=== Extracted data ===
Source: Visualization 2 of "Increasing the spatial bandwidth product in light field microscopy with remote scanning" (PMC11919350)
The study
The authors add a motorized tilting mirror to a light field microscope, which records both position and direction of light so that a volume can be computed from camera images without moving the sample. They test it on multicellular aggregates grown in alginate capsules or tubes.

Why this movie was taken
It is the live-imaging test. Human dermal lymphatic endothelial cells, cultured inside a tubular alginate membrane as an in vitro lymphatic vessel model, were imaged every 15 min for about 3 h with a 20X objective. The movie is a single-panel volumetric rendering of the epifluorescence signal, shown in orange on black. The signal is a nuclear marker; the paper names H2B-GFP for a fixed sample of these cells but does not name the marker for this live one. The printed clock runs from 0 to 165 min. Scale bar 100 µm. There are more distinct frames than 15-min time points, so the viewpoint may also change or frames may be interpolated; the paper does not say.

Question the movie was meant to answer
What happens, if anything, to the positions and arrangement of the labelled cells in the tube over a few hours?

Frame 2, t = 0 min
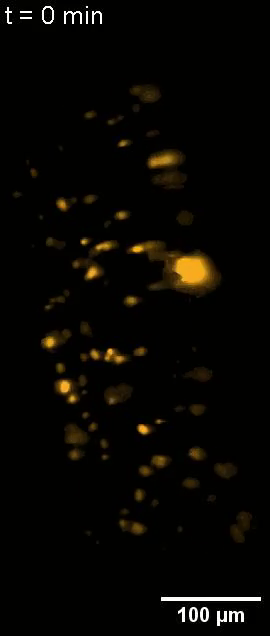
Human dermal lymphatic endothelial cells normally form the thin inner lining of lymphatic vessels, gripping matrix through integrins and each other through VE-cadherin junctions, and they migrate and rearrange as they build or remodel that sheet. Here they are confined in a tubular alginate membrane, which lets nutrients through but offers mammalian cells few adhesion sites unless matrix is added. In a similar alginate tube filled with gelatin, Matrigel, hyaluronic acid and fibrinogen, these cells lay scattered through the core on day 1, partly covered the wall by day 5 and lined it by day 7, doubling about every 30–40 h (PMC13331603); whether this tube holds such a matrix, and its age, are not given. Only nuclei are labelled, so each spot reports a cell's position, while junctions, cell outlines and the alginate stay unseen. The test is whether these cells hold their places, migrate or gather over about three hours, a span long enough for crawling but short for much proliferation.

At the start the cells are dispersed along roughly 450 µm of tube, mostly as separate nuclei about 10–15 µm across, with a few in pairs or short rows; no continuous lining can be made out. One far brighter body, some 35–50 µm wide, is too large for an ordinary nucleus and is probably a compact cell cluster or dying, strongly fluorescent material, though glare may enlarge it. Brightness differences may reflect marker level or depth, and stretched spots may be reconstruction blur rather than elongated nuclei.

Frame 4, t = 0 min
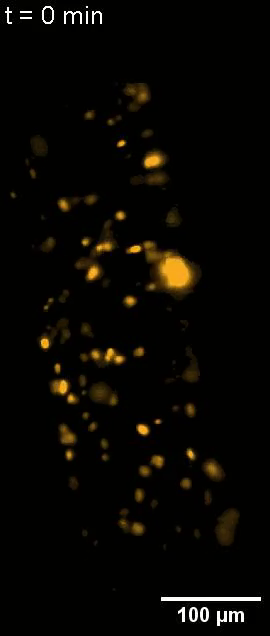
The cells have not demonstrably moved: the clock still reads 0 min, and the changes fit a turning viewpoint on one recorded volume. The brightest body and several nuclei on its side of the tube shift sideways by roughly 10–15 µm, while nuclei near the tube's middle barely shift and almost all keep their level along its length. Crawling endothelial cells would not be expected to move in such a coordinated, depth-like pattern.

The turn shows that the cells occupy different depths, so they are spread in three dimensions rather than in one flat sheet. That could mean attachment around the inner alginate wall or suspension through the lumen, and nuclei alone do not yet separate the two.

Several stretched nuclei now look rounder, supporting reconstruction blur along depth over true elongation. The brightest body also narrows, so part of its earlier width was probably this blur, though it still exceeds a single nucleus. The short row of nuclei stays together, making chance overlap less likely but not proving junctional contact.

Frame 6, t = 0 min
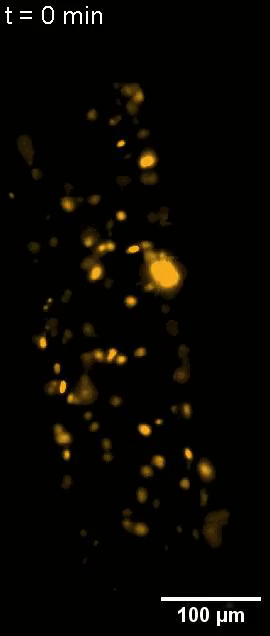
The endothelial cells still show no migration, gathering or division. The clock remains at 0 min, and the turning view accounts for the shifts: the brightest body moves about 10 µm sideways, while mid-tube nuclei move only 1–2 µm and some others drift the opposite way, all keeping their level along the tube.

The turn does help sort real neighbours from chance overlaps. The short row of nuclei and the pair above it still hold together, so these cells probably lie at similar depths, close enough for contact, though junctions remain unseen. By contrast, a blended spot at the tube's edge separates into a sharp and a dim nucleus, and a large hazy patch slides off one nucleus toward another. The brightest body also shifts more than the small nuclei beside it, so its apparent link to them may be partly overlap.

The dim patches change outline with viewing angle, making them more likely poorly resolved signal at depth than spreading or protruding cells.

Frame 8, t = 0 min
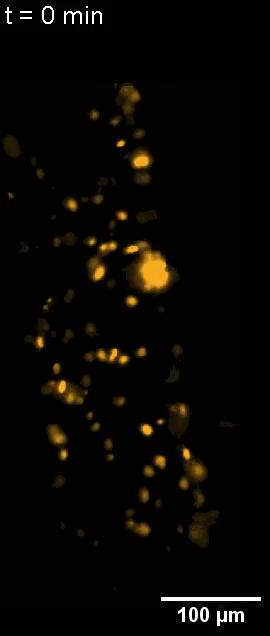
The endothelial cells still hold their places: the clock reads 0 min and the same recorded volume keeps turning, so no migration, division or gathering can be inferred.

The useful information is depth, and it shows order. Nuclei near the tube's midline shift about 2 µm one way, while most of those toward its two edges shift about 2–4 µm or more the other way, with the change following a smooth arch across the tube. The labelled cells therefore mostly lie on one curved face of the tube, and almost none sit at the inner depths where sharp edge nuclei are still seen. This favours cells against the curved wall, whether attached or merely settled there, over cells suspended throughout the core. The opposite face is not resolved, so a full ring cannot be claimed.

Several dim patches and the brightest body slide roughly 10–20 µm, so they lie farther away in depth and are blurred there. Faintness is thus a poor guide to marker level or cell health.

Beside the mid-tube pair, haze slides off a nucleus and leaves it compact, so that cell was overlapped rather than enlarged. The short row stays together, strengthening the case for real neighbours. The brightest body remains one mass but changes outline with angle, so its true size and cell number remain uncertain, and its ragged edge is not evidence of blebbing.

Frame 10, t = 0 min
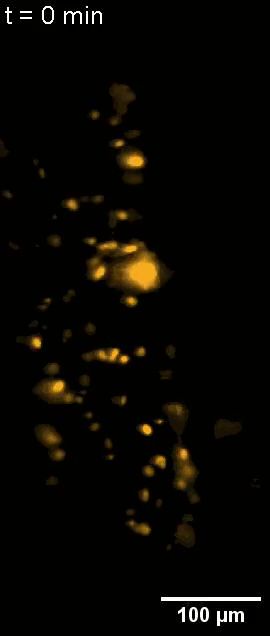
The endothelial cells still show no migration, gathering or division: the clock stays at 0 min and the same volume keeps turning. Mid-tube nuclei barely shift, while the brightest body slides about 10 µm sideways and the bright nucleus toward the narrow end about 7 µm.

What looks like gathering is overlap. Along one edge of the lower tube, a hazy patch slides about 11 µm until it lies between two sharper nuclei, making a false chain. Near the brightest body, the pair and the neighbouring nucleus seem to join as their signals smear sideways, probably because depth blur now lies more across the view. The short row keeps its length although its nuclei blend, so those cells remain the best candidates for real neighbours.

The brightest body now shows a core of about 25–30 µm inside a haze near 60 µm wide. The core still exceeds one nucleus, but the haze is no evidence of cells spreading outward.

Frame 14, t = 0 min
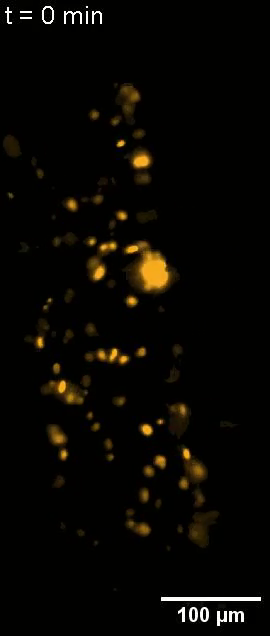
The endothelial cells still hold their places: at 0 min the view swings back the other way and the earlier shifts reverse, as expected for one recorded volume but not for crawling or gathering cells. The brightest body returns by about 10 µm while mid-tube nuclei stay nearly fixed.

With less blur across the view, the short row separates into four or five compact nuclei, mostly 10–12 µm apart and still in line, so these are real neighbours. Lymphatic endothelial cells spread in a monolayer usually keep their nuclei several tens of micrometres apart, so this tight spacing suggests these cells are rounded or crowded, probably touching, rather than flattened as a lining. Whether they formed junctions or simply settled together cannot be told.

The false chain along the lower edge breaks up as its hazy patch slides off the two sharper nuclei. Dim spots appearing near the tube's lower end are probably existing weak signals, not new cells.

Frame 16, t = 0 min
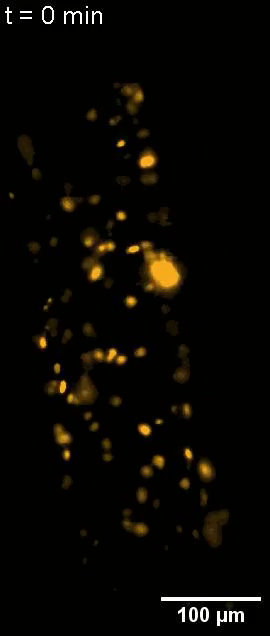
The endothelial cells still show no migration, gathering or division: the clock stays at 0 min and the same volume keeps turning. The brightest body slides another 10 µm or so, mid-tube nuclei shift about 2 µm in the opposite direction, and nuclei toward both edges mostly shift with the body. This opposed pattern repeats in this turn too, so the cells again fit a layer over one curved face of the tube rather than a suspension filling it.

The new view gives the clearest look yet at the brightest body. It pulls away from the elongated nucleus beside it, so that link was largely overlap. Its core is now a smoother oval about 30 µm across, with small spots at its edge. These may be separate nuclei, which would favour a compact cell cluster over a single dying cell, but reconstruction artefacts could look the same.

Lower in the tube, haze slides off sharp nuclei along both edges, revealing separate cells, while another dim patch moves about 19 µm onto a mid-tube nucleus and falsely enlarges it. The short row persists.

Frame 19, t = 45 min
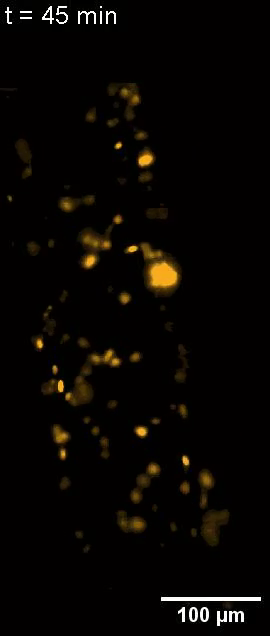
The endothelial cells now move over real time: as the clock advances to 45 min, they rearrange locally rather than as a whole. Near and far nuclei share a sideways drift of about 2–4 µm, so the view has probably stopped turning and that drift is not migration. On top of it, one bright nucleus beside the mid-tube pair travels about 12 µm toward the narrow end, mostly after 15 min, while several lower-tube nuclei near one another move 7–11 µm the other way. Nuclei within about 30 µm of each other tend to move alike, and those farther apart do not. Bulk flow would not do this; cells crawling while joined, or carried by matrix that neighbours are pulling, both could. At roughly 10–16 µm/h, slow crawling is plausible, and either reading means the cells have something to hold.

Contacts appear to differ in stability. The row's bright nuclei keep their 10–14 µm spacing while its dim end cell swings about 12 µm away. Lower down, two nuclei approach a third, narrowing the gap from about 24 to 17 µm. By 15 min a dim, thin signal also bridges the gap between the mid-tube pair and a nucleus toward the narrow end, while most signals fade; a stretched, faint nucleus or a reconstruction change could explain it. The brightest body stays put but rounds up and loses its marginal spots, which is suggestive of compaction only. No division is evident.

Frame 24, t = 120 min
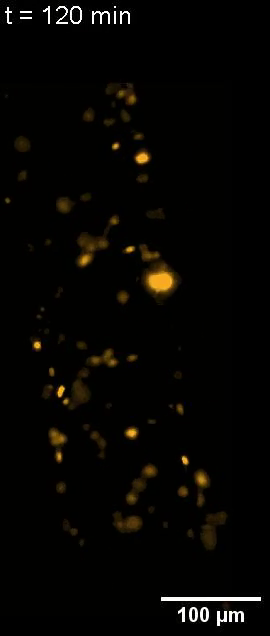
The endothelial cells keep rearranging individually, but most now move little: many bright nuclei follow a shared sideways drift of about 3 µm in 75 min. Against that drift, a bright lower-tube nucleus moves about 6 µm across the tube, fairly steadily, at roughly 5 µm/h. An elongated nucleus near one wall advances about 5 µm toward the wide end, mostly between 60 and 90 min, then tilts. Such separate timing fits slow crawling or local tugging better than flow, though rolling of loosely held cells remains possible.

Neighbours largely travel together. The short row keeps its spacing, and the three lower nuclei move as a chain, so these cells are probably attached to each other or to shared matrix.

After about 90 min the brightest body shifts some 6 µm toward the wide end while its core becomes smaller and flatter. Compaction is possible, but many nuclei also dim, probably through bleaching, which could shrink the visible core. For that reason, vanishing faint spots along the edges do not show cell loss. No division is evident.

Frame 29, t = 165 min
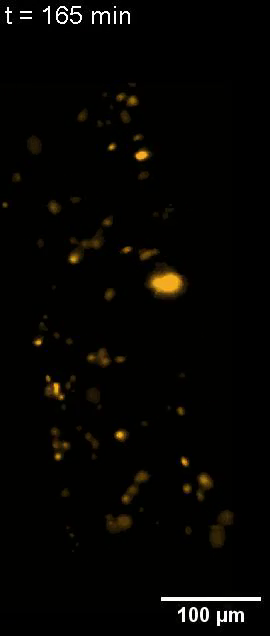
The endothelial cells keep making small local moves, and some neighbours draw closer together. The clearest approach is along one lower wall, where a compact nucleus moves about 7 µm toward the wide end as its bright elongated neighbour moves about 3 µm the other way, closing their gap from about 22 to 13 µm. Beside the mid-tube trio, another nucleus closes its gap from about 20 to 14 µm, mostly between 135 and 150 min. The lower three-cell chain shortens from roughly 33 to 28 µm as its end cell moves toward the others. Such approaches fit cells pulling on one another through junctions or shared matrix, but the pulling itself is unseen.

Attraction is not general: an isolated nucleus near the brightest body moves away by about 7 µm beyond the shared drift, and a tight cluster on the same lower wall comes apart into separate spots, although fading may exaggerate those gaps. The lower-tube nucleus continues across the tube at some 7 µm/h, a persistence that favours crawling over random rolling.

At 165 min the view turns again, so the brightest body's last 10 µm slide and widening are not cell behaviour. Before that its core hardly changed, so compaction gains no support. Dim signals fade, probably through bleaching. Over 165 min the cells stay dispersed, without visible division or a continuous lining.

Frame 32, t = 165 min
===
:: Work request ::
Exactly repeat the lines above, from the opening line through the one with "Why this movie was taken", and include nothing else.

:: Completed task ::
Source: Visualization 2 of "Increasing the spatial bandwidth product in light field microscopy with remote scanning" (PMC11919350)
The study
The authors add a motorized tilting mirror to a light field microscope, which records both position and direction of light so that a volume can be computed from camera images without moving the sample. They test it on multicellular aggregates grown in alginate capsules or tubes.

Why this movie was taken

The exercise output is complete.